Task prompt: Using the records below, give the number of lines where the string "Source" shows up. Add nothing to it.
(Dataset entries Opens)
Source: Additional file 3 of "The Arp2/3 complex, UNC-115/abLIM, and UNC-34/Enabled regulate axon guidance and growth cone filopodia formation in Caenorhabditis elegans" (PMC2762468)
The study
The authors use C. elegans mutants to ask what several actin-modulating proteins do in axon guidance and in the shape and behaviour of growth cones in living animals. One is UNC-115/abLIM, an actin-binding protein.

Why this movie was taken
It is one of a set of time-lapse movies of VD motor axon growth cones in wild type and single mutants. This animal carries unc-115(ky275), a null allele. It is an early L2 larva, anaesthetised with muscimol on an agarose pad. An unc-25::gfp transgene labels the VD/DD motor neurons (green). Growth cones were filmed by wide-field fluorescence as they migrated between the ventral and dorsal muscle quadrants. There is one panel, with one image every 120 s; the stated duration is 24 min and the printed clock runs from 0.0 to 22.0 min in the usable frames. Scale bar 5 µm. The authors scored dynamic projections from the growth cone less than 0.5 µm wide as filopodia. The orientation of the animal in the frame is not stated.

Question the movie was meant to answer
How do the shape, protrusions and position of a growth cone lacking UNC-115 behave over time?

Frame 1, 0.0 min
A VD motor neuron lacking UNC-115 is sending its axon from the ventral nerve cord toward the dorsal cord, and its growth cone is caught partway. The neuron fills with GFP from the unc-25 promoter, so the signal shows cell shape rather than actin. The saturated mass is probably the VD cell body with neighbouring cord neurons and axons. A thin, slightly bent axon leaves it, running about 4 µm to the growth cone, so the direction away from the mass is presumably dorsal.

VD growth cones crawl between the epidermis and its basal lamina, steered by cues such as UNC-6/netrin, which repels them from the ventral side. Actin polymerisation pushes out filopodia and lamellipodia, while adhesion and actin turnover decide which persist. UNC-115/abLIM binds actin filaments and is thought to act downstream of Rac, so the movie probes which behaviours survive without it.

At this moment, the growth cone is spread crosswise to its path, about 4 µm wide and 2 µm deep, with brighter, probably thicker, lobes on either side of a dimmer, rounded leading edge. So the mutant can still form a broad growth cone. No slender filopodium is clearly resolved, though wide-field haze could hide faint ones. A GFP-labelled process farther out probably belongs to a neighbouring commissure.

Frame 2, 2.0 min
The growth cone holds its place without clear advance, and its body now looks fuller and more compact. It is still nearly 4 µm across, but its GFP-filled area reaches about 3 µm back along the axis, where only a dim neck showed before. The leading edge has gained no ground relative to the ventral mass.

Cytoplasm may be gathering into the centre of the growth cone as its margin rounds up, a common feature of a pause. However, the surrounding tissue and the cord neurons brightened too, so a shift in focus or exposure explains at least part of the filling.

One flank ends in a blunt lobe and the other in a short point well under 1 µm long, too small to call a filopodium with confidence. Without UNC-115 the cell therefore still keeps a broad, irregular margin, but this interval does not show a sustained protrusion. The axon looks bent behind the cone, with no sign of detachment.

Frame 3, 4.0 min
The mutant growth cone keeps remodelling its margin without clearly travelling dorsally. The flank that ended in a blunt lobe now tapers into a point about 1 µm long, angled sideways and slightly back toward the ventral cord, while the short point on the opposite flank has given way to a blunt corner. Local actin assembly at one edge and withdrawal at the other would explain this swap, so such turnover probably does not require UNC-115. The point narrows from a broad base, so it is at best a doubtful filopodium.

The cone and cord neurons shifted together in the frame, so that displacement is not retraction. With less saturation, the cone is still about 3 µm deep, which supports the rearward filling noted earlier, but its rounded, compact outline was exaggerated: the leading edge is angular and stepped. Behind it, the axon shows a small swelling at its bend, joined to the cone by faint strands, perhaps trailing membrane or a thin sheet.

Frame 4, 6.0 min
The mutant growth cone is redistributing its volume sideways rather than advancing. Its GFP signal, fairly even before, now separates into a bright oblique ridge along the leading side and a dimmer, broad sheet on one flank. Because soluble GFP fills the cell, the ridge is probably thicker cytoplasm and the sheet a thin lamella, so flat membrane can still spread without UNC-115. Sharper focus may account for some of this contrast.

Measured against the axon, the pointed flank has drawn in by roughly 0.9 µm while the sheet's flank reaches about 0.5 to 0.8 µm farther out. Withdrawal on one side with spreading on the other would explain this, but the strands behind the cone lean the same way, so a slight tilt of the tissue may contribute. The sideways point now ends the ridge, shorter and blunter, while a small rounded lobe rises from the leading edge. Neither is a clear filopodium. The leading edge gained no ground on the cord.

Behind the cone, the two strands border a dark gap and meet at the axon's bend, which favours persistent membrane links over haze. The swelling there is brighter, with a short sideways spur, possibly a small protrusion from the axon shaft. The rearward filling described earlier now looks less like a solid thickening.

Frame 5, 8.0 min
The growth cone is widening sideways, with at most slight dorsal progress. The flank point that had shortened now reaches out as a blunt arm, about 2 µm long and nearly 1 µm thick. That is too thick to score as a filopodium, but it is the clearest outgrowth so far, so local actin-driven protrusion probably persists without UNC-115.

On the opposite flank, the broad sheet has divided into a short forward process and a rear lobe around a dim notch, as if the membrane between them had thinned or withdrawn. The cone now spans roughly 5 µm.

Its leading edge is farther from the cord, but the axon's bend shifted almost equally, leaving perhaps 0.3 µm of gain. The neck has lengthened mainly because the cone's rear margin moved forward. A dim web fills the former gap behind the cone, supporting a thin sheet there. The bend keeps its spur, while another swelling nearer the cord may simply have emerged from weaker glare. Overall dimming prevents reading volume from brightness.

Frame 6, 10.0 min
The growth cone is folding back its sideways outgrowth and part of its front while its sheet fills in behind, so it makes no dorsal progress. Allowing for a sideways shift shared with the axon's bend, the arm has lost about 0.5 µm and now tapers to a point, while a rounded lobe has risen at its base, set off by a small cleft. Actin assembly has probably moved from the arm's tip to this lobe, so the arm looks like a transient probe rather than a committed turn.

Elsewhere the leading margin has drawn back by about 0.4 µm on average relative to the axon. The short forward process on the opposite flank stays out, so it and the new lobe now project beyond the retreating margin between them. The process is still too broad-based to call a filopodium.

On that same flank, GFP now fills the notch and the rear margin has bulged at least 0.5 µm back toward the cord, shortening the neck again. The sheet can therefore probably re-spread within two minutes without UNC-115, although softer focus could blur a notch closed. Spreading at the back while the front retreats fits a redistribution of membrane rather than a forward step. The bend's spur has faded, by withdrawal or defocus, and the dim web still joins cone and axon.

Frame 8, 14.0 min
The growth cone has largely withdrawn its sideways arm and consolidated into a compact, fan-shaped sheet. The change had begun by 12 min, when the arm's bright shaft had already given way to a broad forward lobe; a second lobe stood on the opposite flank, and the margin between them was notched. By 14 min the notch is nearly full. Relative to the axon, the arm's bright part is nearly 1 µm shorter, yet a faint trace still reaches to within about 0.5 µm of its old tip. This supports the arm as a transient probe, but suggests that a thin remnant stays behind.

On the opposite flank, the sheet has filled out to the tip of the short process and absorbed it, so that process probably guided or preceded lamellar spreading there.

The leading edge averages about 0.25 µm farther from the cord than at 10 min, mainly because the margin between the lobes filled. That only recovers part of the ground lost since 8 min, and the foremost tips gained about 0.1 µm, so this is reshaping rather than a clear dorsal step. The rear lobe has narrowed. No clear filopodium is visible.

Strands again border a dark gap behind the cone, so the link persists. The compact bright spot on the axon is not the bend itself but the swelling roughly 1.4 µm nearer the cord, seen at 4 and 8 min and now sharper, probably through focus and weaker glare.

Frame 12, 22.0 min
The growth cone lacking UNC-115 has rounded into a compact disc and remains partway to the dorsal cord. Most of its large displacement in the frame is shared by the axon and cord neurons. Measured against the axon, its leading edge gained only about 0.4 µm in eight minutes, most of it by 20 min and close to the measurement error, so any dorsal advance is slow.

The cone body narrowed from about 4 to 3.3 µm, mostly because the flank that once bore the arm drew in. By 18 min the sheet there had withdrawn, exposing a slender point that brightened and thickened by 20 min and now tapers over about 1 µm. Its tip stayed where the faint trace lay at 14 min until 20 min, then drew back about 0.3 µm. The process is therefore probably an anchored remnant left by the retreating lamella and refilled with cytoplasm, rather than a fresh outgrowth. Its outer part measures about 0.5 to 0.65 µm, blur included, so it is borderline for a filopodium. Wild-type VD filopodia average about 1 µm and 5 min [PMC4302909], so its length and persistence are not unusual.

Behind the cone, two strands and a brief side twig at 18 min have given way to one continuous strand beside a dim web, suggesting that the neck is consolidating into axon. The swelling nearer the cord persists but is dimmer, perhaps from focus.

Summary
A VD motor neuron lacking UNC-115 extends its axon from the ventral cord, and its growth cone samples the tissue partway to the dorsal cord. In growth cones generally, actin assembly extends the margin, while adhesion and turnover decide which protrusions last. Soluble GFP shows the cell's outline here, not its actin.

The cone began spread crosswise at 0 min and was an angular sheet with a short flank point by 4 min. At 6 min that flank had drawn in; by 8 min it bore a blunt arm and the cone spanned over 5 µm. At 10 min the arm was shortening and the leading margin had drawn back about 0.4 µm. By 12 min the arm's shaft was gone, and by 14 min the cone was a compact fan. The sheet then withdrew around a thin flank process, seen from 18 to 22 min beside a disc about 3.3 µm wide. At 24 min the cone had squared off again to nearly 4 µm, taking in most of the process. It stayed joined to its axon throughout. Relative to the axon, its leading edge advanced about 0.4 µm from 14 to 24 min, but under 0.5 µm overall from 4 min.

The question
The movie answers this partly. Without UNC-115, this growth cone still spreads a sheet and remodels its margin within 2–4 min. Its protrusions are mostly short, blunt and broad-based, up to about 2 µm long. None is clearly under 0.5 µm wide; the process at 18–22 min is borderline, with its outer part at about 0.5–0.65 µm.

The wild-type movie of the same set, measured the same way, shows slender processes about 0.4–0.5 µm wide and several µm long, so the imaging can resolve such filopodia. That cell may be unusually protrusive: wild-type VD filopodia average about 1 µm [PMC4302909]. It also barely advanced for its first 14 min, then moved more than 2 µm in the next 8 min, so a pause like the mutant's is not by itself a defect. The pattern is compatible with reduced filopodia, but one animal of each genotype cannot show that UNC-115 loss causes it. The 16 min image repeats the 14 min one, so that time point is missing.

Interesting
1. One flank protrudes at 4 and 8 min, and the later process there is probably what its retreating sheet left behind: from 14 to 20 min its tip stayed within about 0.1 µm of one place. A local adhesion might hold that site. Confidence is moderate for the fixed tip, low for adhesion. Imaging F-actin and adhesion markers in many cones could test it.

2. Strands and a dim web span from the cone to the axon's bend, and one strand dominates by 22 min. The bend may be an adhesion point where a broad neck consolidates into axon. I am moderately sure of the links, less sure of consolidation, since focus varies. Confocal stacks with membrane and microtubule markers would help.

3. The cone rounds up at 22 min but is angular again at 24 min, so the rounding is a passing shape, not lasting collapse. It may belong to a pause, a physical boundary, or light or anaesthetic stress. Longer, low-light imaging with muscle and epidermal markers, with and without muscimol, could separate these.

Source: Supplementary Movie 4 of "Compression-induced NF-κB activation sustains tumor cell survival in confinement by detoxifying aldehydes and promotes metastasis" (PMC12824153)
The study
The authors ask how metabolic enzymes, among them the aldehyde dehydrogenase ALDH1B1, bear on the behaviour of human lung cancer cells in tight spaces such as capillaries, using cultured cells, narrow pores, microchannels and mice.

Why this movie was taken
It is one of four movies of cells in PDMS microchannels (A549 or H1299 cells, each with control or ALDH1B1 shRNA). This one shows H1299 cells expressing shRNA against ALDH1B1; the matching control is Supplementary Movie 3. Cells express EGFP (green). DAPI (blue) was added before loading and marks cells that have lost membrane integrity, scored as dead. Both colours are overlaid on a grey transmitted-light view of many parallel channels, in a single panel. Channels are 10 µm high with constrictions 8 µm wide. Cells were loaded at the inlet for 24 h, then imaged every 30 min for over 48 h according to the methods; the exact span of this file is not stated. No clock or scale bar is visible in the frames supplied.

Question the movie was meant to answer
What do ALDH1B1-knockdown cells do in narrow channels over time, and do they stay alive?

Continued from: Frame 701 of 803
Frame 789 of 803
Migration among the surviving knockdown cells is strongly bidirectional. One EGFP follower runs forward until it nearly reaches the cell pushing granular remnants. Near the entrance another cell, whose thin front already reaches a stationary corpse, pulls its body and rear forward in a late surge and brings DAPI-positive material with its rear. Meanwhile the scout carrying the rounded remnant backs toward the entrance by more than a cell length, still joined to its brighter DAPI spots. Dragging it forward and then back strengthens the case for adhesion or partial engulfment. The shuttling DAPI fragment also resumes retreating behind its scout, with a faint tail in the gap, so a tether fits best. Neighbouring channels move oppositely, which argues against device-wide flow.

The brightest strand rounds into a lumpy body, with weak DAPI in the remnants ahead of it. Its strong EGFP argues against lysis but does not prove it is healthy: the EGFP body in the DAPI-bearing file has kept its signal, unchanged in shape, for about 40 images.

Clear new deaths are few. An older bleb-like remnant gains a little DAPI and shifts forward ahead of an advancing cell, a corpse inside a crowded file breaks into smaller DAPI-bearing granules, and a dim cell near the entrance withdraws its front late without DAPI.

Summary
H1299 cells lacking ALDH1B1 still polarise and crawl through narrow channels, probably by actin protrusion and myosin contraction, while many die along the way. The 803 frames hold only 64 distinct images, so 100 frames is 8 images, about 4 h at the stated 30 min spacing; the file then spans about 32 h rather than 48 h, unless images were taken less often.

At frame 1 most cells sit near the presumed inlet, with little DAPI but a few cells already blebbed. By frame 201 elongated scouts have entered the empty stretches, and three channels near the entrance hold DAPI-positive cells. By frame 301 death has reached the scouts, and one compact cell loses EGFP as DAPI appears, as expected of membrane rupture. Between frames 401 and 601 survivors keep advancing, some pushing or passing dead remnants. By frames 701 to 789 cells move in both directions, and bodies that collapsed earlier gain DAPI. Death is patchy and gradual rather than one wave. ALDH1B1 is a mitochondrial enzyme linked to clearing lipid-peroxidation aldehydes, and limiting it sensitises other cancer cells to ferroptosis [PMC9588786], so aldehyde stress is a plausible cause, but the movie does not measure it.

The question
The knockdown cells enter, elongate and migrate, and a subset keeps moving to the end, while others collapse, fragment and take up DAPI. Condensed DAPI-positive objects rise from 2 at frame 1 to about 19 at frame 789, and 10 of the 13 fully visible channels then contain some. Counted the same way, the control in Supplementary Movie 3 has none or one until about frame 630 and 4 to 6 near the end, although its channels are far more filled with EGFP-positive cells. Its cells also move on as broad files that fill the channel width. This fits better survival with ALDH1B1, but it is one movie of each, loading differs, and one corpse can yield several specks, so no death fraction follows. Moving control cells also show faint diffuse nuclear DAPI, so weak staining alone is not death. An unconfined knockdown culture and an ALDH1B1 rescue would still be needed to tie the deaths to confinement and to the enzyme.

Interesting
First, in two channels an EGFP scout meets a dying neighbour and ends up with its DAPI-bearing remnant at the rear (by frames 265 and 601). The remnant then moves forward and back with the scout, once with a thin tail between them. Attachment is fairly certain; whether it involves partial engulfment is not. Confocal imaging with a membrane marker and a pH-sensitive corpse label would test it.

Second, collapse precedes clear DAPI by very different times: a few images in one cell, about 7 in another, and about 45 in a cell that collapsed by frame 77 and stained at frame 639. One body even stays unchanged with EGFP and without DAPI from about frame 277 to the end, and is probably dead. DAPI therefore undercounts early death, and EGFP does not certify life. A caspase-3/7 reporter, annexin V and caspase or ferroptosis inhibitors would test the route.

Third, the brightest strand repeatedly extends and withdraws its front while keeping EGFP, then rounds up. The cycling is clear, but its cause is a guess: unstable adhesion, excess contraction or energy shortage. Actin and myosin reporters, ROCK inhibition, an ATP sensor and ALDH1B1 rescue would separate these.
(Dataset entries Closes)
Solution to this exercise: 2